Authority, empire, and the devolution of liberalism

In the recent centennial commemoration of the end of the first “world war” (ie, the beginning of the second) French President Emmanuel Macron said: “In saying ‘Our interests first, whatever happens to the others,’ you erase the most precious thing a nation can have, that which makes it live, that which causes it to be great and that which is most important: its moral values.”

How can you have moral values if you have you have no self-interest? It is obviously a question of balance (which Macron denies), but it is also obvious that one’s own interests (and what happens to those closest to you, expanding outward to community and eventually to nation and only then to include the world community) must be attended to first. Only an authoritarian would define moral value as the opposite.

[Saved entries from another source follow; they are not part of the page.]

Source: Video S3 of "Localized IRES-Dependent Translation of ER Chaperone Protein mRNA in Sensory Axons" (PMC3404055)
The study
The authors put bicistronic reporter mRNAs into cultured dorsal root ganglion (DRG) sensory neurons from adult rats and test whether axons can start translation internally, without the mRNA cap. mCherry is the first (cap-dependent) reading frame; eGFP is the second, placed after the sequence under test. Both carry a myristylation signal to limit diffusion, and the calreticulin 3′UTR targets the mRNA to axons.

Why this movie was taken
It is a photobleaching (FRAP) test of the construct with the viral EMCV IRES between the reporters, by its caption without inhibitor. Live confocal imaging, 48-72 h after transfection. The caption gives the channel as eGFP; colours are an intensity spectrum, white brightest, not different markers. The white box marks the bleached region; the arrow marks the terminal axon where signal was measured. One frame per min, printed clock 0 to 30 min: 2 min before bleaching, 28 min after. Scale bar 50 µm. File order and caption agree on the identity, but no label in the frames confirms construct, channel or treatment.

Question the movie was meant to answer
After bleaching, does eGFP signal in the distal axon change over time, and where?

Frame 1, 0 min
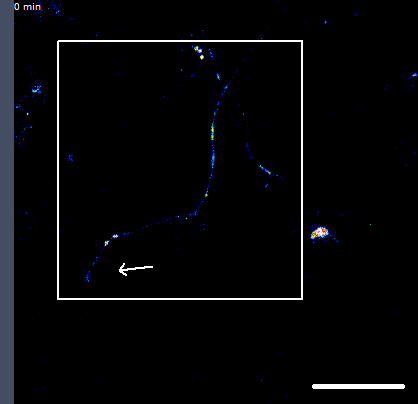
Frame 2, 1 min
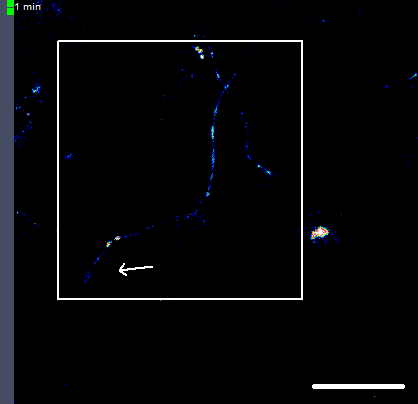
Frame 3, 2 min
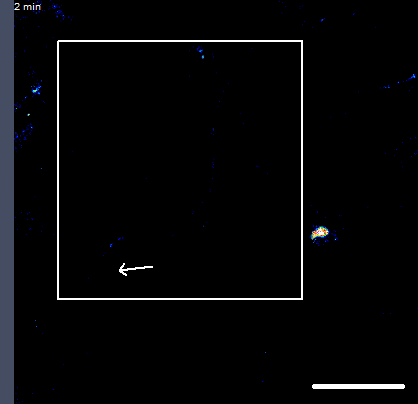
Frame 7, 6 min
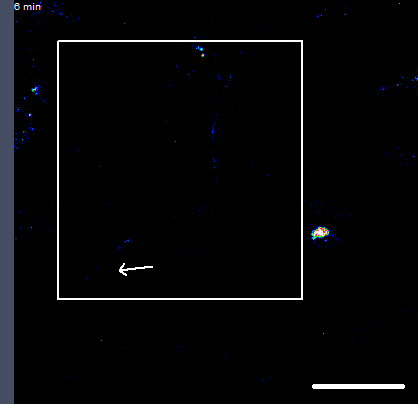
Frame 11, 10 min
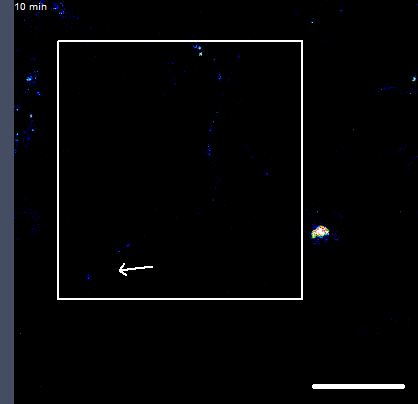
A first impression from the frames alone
The terminal's high percentage recovery may reflect its dim baseline; the distinctive feature may be its delay. Seen: the recovered terminal patch and the recovered mid-shaft dots reach similar low display levels, although the mid-shaft and puncta were far brighter before bleaching. The terminal thus recovers more than half of its start and the mid-shaft about a tenth, while absolute returned signal per spot looks comparable. The times differ: the mid-shaft returns within about a minute and plateaus, the terminal becomes convincing only at about 11 to 14 min. Inference: normalising to the starting level may exaggerate terminal specificity, whereas the delay is harder to explain by fast dark-state reversal and better fits maturation, synthesis or delivery. The display threshold hides part of the dim signal, so this is not a measurement.

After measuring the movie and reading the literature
Axon tip visibly gains more; delay remains unproven
In this one axon the tip regains more visible reporter signal per micrometre after bleaching than the shaft does, so a dim start does not explain its high percentage, while its apparent delay cannot be separated from a display that hides weak signal.

The first reader suspected that the terminal's high percentage arises because it started dim, and that its distinctive feature is a delay. The first idea fails. The second cannot be decided: there are no raw images, I did not fit a lagged model, and no axon was imaged with and without inhibitor.

The movie is painted with a 16-step colour table whose lowest step is black. Inverted, it gives approximate intensities, blind below about 16 of 255. I followed the moving axon with traced paths.

The percentages hold. The last 8 µm returns to about 60-68% of its visible start before reaching the box edge; mid-shaft ends at 14%. But absolute gains differ: 56 units/µm at the tip against 7 at mid-shaft. The tip's width-summed baseline is only about 20% lower. This meets the reader's own refutation test. The size of the contrast depends on the comparison: bins at 32-40 and about 120 µm back gain about 39 and 32 against the tip's 59, and the floor hides shaft signal too. Over the paper's 50 µm, two puncta that do not recover hold 73% of the baseline and pull recovery to about 18%.

The visible onset is 6-9 min. Dimming the tip's own pre-bleach pixels below the floor hides it until about 30% recovery. A no-lag rise of 10% per minute roughly reproduces the jump, but this was the fastest rate tried, assumes 85% true recovery, and underpredicts frames 10 and 13. Compaction or an arriving punctum must contribute, since recovered pixels outshine the originals. S5's tip rises early, S1 tip C lags, and the paper's mean curve shows no lag.

Across movies, the last 24 µm gains more than 32-80 µm back in 5 of 5 uninhibited terminals. Against a strict tip effect, the outermost 8 µm is the highest bin in only 3 of 5; two S1 tips retract and have higher-gaining bins behind them. With anisomycin the outermost 8 µm gains 0-4 units/µm in 4 of 4 terminals, while the shaft of S4 axon 2 still recovers. Local synthesis or retention fits, but is inference: three terminals share one movie, S1 and S2 show mCherry, and treated cells differ in shape.

In the passages and FRAP figures opened, the paper plots only normalised terminal signal. Inhibitor-sensitive growth-cone and axon recovery is already published. What remains is a modest spatial detail needing raw files.

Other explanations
1. Normalisation to a dim baseline makes the advantage (first reader). About 5%. For: tip pixels are dimmer than shaft or puncta pixels before bleaching. Against: more raw gain per µm than 32-80 µm back in 5 of 5 uninhibited terminals; width-summed baselines differ by about 20% in the main axon; over the paper's 50 µm the bright puncta lower the percentage.

2. A true delay (maturation, synthesis or delivery). About 30%; not excluded. For: steep rise, high cap and rate needed by the no-lag model, S1 tip C also lags. Against: the floor alone gives a similar curve; S5's tip rises within the first minutes; the paper's mean curve rises by 2 min.

3. Delivery of bleach-spared puncta or vesicles into the tip. About 25% as contributor. For: recovered peak brighter than before. Against: 8-20 µm stays near 3 units/µm while the tip climbs to 60; transit within one minute is invisible at this frame rate.

4. Growth-cone compaction or focus lifting hidden signal over the floor. About 40% as contributor. For: the tip goes from spread patch to compact spot and advances about 20 px. Against: it would not explain the dark anisomycin tips, but those are different cells and S6 retracts, so the comparison is weak.

5. Reversible eGFP dark states. About 5% for the tip: seconds-scale; could feed the shaft's first-minute rise.

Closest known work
Nearest: PMC3404055 (source; passages opened). Same movies, inhibitor-sensitive terminal recovery. Left over: only the tip-versus-shaft comparison in displayed units.

PMC13440112 (passages opened): myr-Dendra reporters bleached in hippocampal growth cones recover at 20-40 min and anisomycin blocks it. Same: growth-cone recovery attributed to local synthesis. Differs: cell type and reporter; no shaft comparison in the passages read.

PMC6105716 (passages opened): axonal FRAP of myristoylated reporters in DRG neurons, inhibitor-sensitive. Same assay. Differs: stress-granule question; no tip profile in the passages read.

PMC4169462 (passages opened): GFP photoswitching distorts FRAP over seconds. Bears on the early shaft return only.

PMC5563073 and PMC5428787 (not opened; search abstracts only): axonal translation hotspots and growth-cone synthesis sites. Same kind of spatial claim, other methods.

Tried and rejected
- Baseline normalisation as cause of the excess: rejected by raw gain per µm.
- Laser or focus step at bleaching: rejected, debris constant.
- Fixed regions: rejected because the axon straightens and the tip advances about 20 px. Frames 27-31 at the tip are unreliable (masked box outline).
- 'The tip is always the highest bin': rejected, 3 of 5 uninhibited terminals.
- 'Eight-fold excess' as a general figure: rejected; it applies to one shaft stretch of one axon in display units, and falls to about 1.5-2 against the best bins.
- Second axon's end in the main movie: a wide region goes from about 3,650 to 110 to about 1,700 units; too mixed to use.
- Not run: fitted time constants, a lagged versus no-lag model comparison, correlation of recovered fraction with baseline across axons.

Similarly, Justin Trudeau said, “Attacks on the media are not just about getting your preferred political candidate elected, for example, they are about increasing the level of cynicism that citizens have toward all authorities, towards all of the institutions that are there to protect us as citizens.”

Memo to the Canadian Prime Minister: Authorities earn respect, and when they are no longer respected, it would be the very definition of authoritarianism to demand that they be and to condemn the critical engagement of citizens as “cynical”. Democracy, not, unquestioning submission, is how we protect ourselves as citizens.

Trudeau also said: “When people feel their institutions can’t protect them, they look for easy answers in populism, in nationalism, in closing borders, in shutting down trade, in xenophobia.”

The joke is that all that so-called populists and nationalists in the US and around the world want is to control their countries’ borders with the rigor that Trudeau’s Canada controls theirs.

And who is shutting down trade?! Control of trade or renogiating aged treaties is not shutting it down, any more than controlling immigration is shutting it down or xenophobic.

Back to Macron, who also said about the victors in 1918: “They imagined the first international corporation, the dismantling of empires, and redefined borders, and dreamed at the time of a union, a political union of Europe.” In other words, a single empire to replace the three that had just been at war.